Brodelnder Schmelztiegel
Israel: Orthodoxe, säkulare und liberale Juden bekämpfen sich

Als ob die konservative Regierung Benjamin Netanjahus nicht schon genug Schwierigkeiten mit der Forderung nach einem Siedlungsstopp durch US-Präsident Barack Oba-ma hätte, begehren jetzt drei Bevölkerungsgruppen gegeneinander auf: die strengreligiösen orthodoxen Juden, ihre liberal-säkular gesinnten Volksgenossen und die national orientierten Siedler.
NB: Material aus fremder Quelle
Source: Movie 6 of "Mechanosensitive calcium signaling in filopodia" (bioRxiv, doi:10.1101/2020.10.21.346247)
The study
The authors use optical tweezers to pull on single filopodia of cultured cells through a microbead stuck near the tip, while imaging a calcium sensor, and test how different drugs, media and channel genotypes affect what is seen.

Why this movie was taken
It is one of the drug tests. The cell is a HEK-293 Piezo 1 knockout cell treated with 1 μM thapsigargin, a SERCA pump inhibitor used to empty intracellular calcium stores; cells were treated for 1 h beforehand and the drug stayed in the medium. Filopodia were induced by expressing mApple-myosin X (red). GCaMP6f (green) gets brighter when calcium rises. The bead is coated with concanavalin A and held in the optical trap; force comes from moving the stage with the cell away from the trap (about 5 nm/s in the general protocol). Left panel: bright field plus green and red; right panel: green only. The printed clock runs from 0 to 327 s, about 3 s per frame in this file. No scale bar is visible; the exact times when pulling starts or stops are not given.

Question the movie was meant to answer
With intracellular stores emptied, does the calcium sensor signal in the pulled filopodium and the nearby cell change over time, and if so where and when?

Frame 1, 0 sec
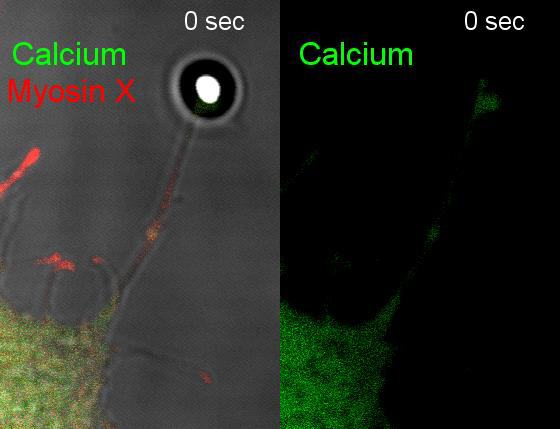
A HEK-293 cell extends a filopodium, a membrane tube normally supported by a bundle of parallel actin filaments, out to a concanavalin A bead that grips glycoproteins on its surface near the tip. Myosin X walks toward the growing ends of the actin, so it collects at the tips of the untethered filopodia nearby; in the tethered one it is spread faintly along the shaft, with a small cluster partway along. Moving the cell away from the trapped bead will load membrane, actin and their links to the adhesion.

Cytosolic calcium is normally kept low by pumps, so entry through plasma-membrane channels or release from the ER makes GCaMP6f brighten. Here Piezo1 is absent and an hour of thapsigargin should have left the ER largely empty, so a rise under pull would point to entry through another channel. Emptied stores can also open store-operated channels, which may already raise the baseline.

At this moment the cell looks to be at baseline: GCaMP6f is moderate and fairly even in the cell body, very faint along the shaft, and stronger at the mid-shaft cluster and beneath the bead. Those spots probably hold more cytoplasm, and so more sensor; one frame cannot separate that from higher calcium.

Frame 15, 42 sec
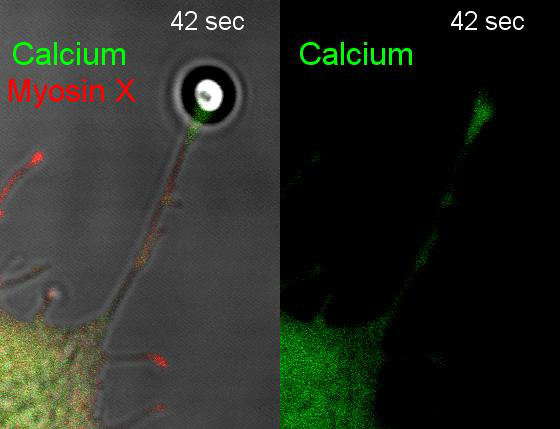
The filopodium comes under rising load, and its bead-bound end is the first place where the calcium signal grows. The bead is drawn steadily toward the cell, as expected if the tether pulls it off the trap centre. The cell margin moves back only slightly more than the bead, so the tether straightens but hardly lengthens. The mid-shaft cluster, by contrast, slides cellward about five times as far as the bead while the side spur keeps its distance from the bead. The cluster thus moves relative to both ends, probably by retrograde actin flow, which carries myosin X patches rearward in other bead-held filopodia [PMC6689027].

GCaMP6f under the bead strengthens gradually to 30 s, jumps at 33-36 s, when it reaches into the adjoining shaft, and has fallen back by about a quarter at 42 s. The cell body shows no sensor-specific rise, so a wave arriving from it is unlikely. With Piezo1 absent and stores probably empty, local entry through another membrane channel is plausible. Myosin X does not clearly build up there, but it is no volume marker: cytoplasm drawn around the bead, or a focus shift as the bead moves, could contribute. The cluster spreads along the shaft, more like redistributed cytoplasm.

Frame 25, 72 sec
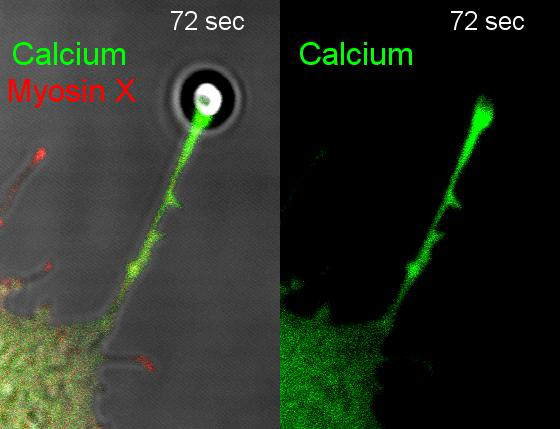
Calcium has now risen along the whole tethered filopodium, starting at the bead. Until 63 s the GCaMP6f signal at the bead-bound end waxes and wanes with an upward trend; at 66 s it strengthens toward the first spur, slips back at 69 s, and by 72 s fills the shaft, rising two- to fivefold there within one 3 s frame, brightest at the bead and fading toward the base. The cell body does not brighten and the untethered filopodia stay faint, so the source is local to the tether.

The simplest reading is calcium entry near the adhesion, spreading cellward by diffusion until the large, pump-rich cell body dilutes it. Because the shaft fills within one frame, channels opening along it could equally contribute. The bead and mid-shaft cluster keep shifting away from the trap, consistent with rising load. The shaft does not visibly widen, and the mApple-myosin X signal rises with GCaMP6f only slightly, by about what leakage of sensor light would give. Drawn-in cytoplasm or focus, raised earlier, therefore seem minor. If thapsigargin emptied the stores, neither they nor Piezo1 are required; which channel opens remains unknown.

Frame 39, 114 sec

Mit Steinwürfen empfingen Siedler aus dem Westjordanland kürzlich die eigene Armee, die eine illegale Siedlung räumen wollte. Zehntausend säkulare Juden demonstrierten in Beit Schemesch gegen die Moralvorstellungen des orthodoxen Bevölkerungsteiles. In Jerusalem eskalierte der Streit um die Einhaltung der Sabbatruhe. Im orthodoxen Stadtviertel Mea Schearim, wo selbst die Geldautomaten am Sonnabend abgestellt werden, erregten sich Strenggläubige wegen einer vermeintlich gestörten Feiertagsruhe, zuletzt mit den provokativen Mitteln von Judensternen auf der Brust und in KZ-Häftlingskleidung. Das sorgte für internationales Aufsehen und die einhellige Ablehnung durch Präsident, Ministerpräsident und alle Parteivorsitzenden. Aber auch der Rest der Bevölkerung ist unzufrieden: Man denke hier an die großen Demonstrationen im letzten Sommer, als 100000 säkulare Juden in Tel Aviv und Haifa für verbesserte Lebensbedingungen und niedrigere Steuern eintraten.
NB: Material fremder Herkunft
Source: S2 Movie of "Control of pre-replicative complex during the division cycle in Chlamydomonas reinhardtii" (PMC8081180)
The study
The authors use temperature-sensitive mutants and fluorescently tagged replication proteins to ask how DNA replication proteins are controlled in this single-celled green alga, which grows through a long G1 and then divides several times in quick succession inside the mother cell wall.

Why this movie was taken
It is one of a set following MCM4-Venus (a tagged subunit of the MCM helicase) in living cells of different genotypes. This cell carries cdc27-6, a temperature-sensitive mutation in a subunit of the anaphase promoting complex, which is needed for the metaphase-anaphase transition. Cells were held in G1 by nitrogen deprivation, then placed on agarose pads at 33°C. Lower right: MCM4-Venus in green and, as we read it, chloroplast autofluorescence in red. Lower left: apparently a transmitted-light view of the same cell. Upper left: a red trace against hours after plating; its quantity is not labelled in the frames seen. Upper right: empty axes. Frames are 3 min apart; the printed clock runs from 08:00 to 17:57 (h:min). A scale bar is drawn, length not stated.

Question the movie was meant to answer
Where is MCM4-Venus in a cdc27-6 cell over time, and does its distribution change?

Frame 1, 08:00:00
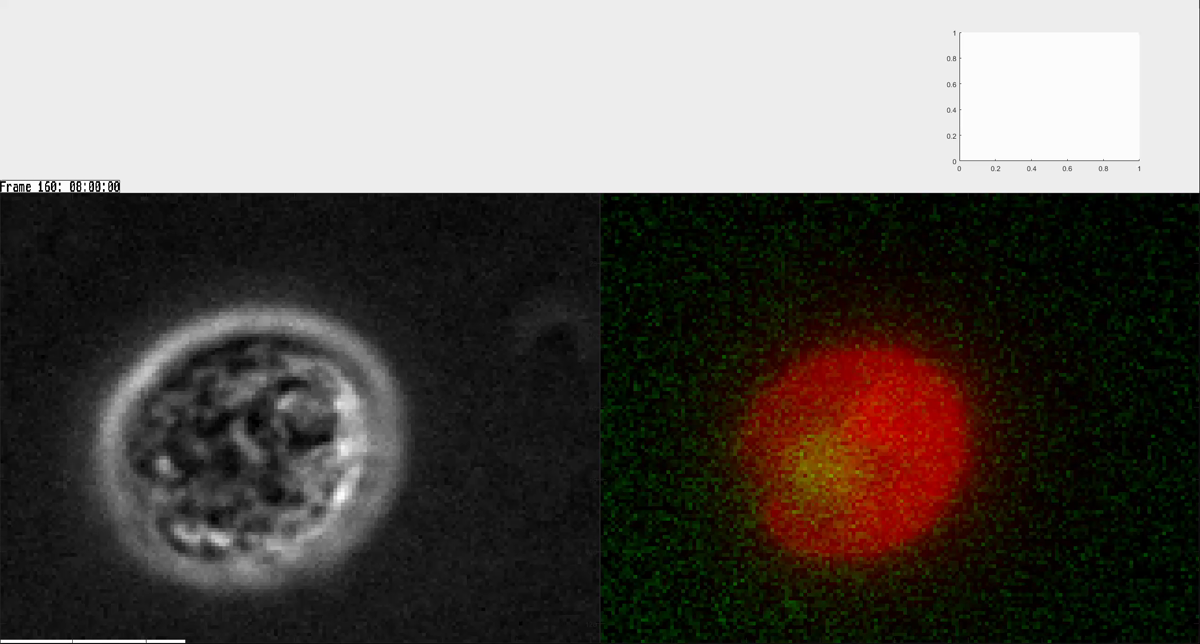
This is a single Chlamydomonas cell carrying two systems to follow together: the MCM helicase, loaded at replication origins and used to unwind DNA, and the anaphase promoting complex (APC), the ubiquitin ligase that triggers sister chromatid separation and mitotic exit by marking securin and cyclins for destruction. In this alga, from other work, replication proteins are scarce through most of the long G1 and accumulate as cells commit to division. MCM is then nuclear, leaving transiently for the cytoplasm at each mitosis. At 33°C, cdc27-6 should disable the APC, so a cell may replicate and enter mitosis but stall before anaphase. The test is whether MCM4 can leave the nucleus, and return, without APC function.

Eight hours in, the cell is still one undivided, smoothly rounded unit, with no cleavage furrow. MCM4-Venus is already detectable and concentrated in one diffuse patch, off-centre, where chloroplast autofluorescence is weaker than in the bright mass opposite. That fits a single nucleus sitting in the hollow of the cup-shaped chloroplast, though no DNA marker confirms it. A compact MCM4 pool suggests late G1 or early division phase, before any mitotic release, but one frame cannot separate these. It also cannot distinguish loaded from free nuclear MCM.

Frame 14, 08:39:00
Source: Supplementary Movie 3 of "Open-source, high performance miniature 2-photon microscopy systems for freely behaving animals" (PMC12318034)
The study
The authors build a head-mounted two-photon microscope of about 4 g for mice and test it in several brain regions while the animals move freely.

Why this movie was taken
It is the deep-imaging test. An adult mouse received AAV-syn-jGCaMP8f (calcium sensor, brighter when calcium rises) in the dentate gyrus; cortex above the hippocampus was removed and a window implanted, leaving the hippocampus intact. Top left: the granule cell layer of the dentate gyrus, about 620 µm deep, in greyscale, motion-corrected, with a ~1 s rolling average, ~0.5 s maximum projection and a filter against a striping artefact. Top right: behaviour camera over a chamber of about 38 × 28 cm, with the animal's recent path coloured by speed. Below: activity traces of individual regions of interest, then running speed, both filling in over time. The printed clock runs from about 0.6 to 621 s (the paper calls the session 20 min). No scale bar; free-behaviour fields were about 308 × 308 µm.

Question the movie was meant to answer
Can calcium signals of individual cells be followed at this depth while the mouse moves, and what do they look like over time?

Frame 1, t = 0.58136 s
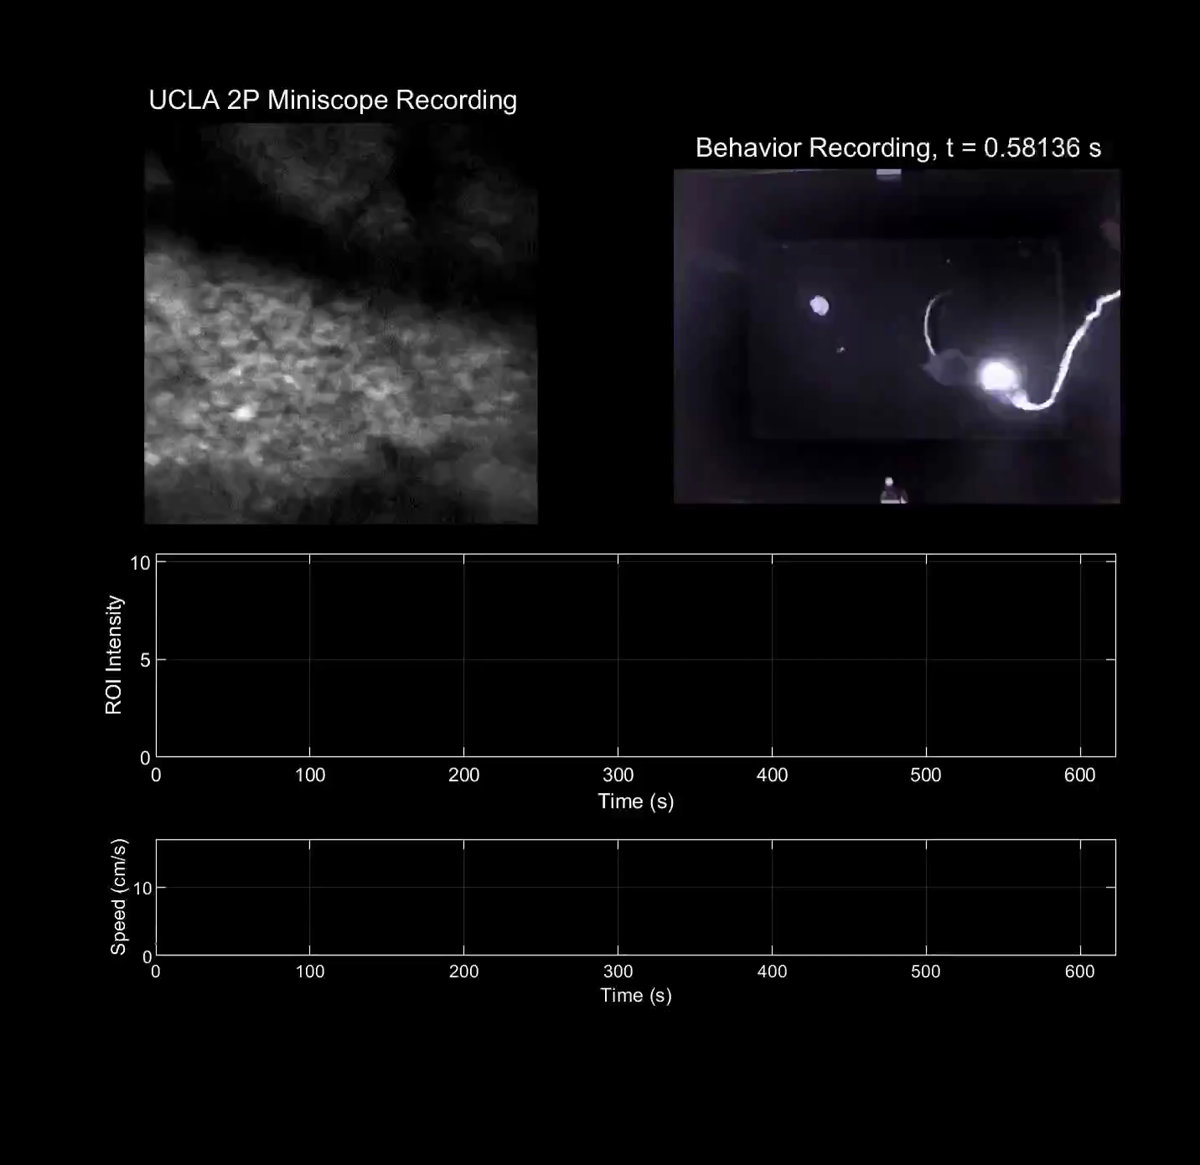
The dentate gyrus is the hippocampus's input gate. Its granule cells receive entorhinal input on their dendrites and send mossy fibres to CA3. In other recordings, strong local inhibition and a hyperpolarized resting potential keep most of them silent, so only a few fire at a time, which is thought to help separate similar experiences. When a granule cell fires, calcium enters through voltage-gated channels and jGCaMP8f brightens. The synapsin promoter is neuronal but not granule-cell-specific, so an occasional interneuron could contribute. The test is whether single cells' transients can be followed while the mouse moves; the ~1 s averaging will blur the sensor's fast kinetics.

The granule cells form a broad, densely packed band of small somata crossing the field, flanked by darker zones, probably the cell-poor molecular layer or hilus; the frame does not say which is which. Most somata glow at a similar modest level, best read as resting sensor fluorescence. One cell in the lower part of the band stands out and may be active, but high sensor expression would look the same in a single frame. The mouse stands in the chamber with its tethered, lit headpiece on. The activity and speed traces are still empty, so neither firing nor locomotion can yet be judged.

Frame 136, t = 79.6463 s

Die Bevölkerung Israels erweist sich zunehmend als explosives Gemisch. Während die säkularen Juden an der Mittelmeerküste eine hochmoderne Industrie aufgebaut haben, verharren die orthodoxen Juden scheinbar im Mittelalter. Sie sind zu 40 Prozent arbeitslos, leben von Sozialhilfe und bringen sehr viele Kinder zur Welt. Heute stellen sie rund zehn Prozent der Bevölkerung, aber besetzen schon rund 20 Prozent der Parlamentssitze. Sie sind vom Militärdienst (drei Jahre für Männer, zwei Jahre für Frauen) befreit und wollen die Gesellschaft nach ihren moralischen Vorstellungen umgestalten.

In Beit Schemesch, einer 1950 gegründeten Stadt zwischen Jerusalem und Tel Aviv mit 80000 Einwohnern, prallen die Gegensätze gegenwärtig aufeinander. Die rund 40000 orthodoxen Juden, strenggläubige „Haredim“, protestieren gegen die ihrer Meinung nach zu liberalen Schulen. Das will sich die etwa gleich starke säkulare Bevölkerung der Stadt nicht gefallen lassen.

Dass Juden in Israel mit Judensternen auf der Brust gegen eine vermeintliche „Verfolgung“ demonstrieren, sorgte für weltweites Aufsehen. Im israelischen Parlament ist es zwar zuweilen üblich, dass sich die Parlamentarier als „Nazis“ beschimpfen, aber in diesem Fall ist man um den Strom von über drei Millionen Touristen jährlich besorgt. Sollten die Pilger und Besucher ausbleiben, würde der israelischen Wirtschaft ein immenser Schaden entstehen.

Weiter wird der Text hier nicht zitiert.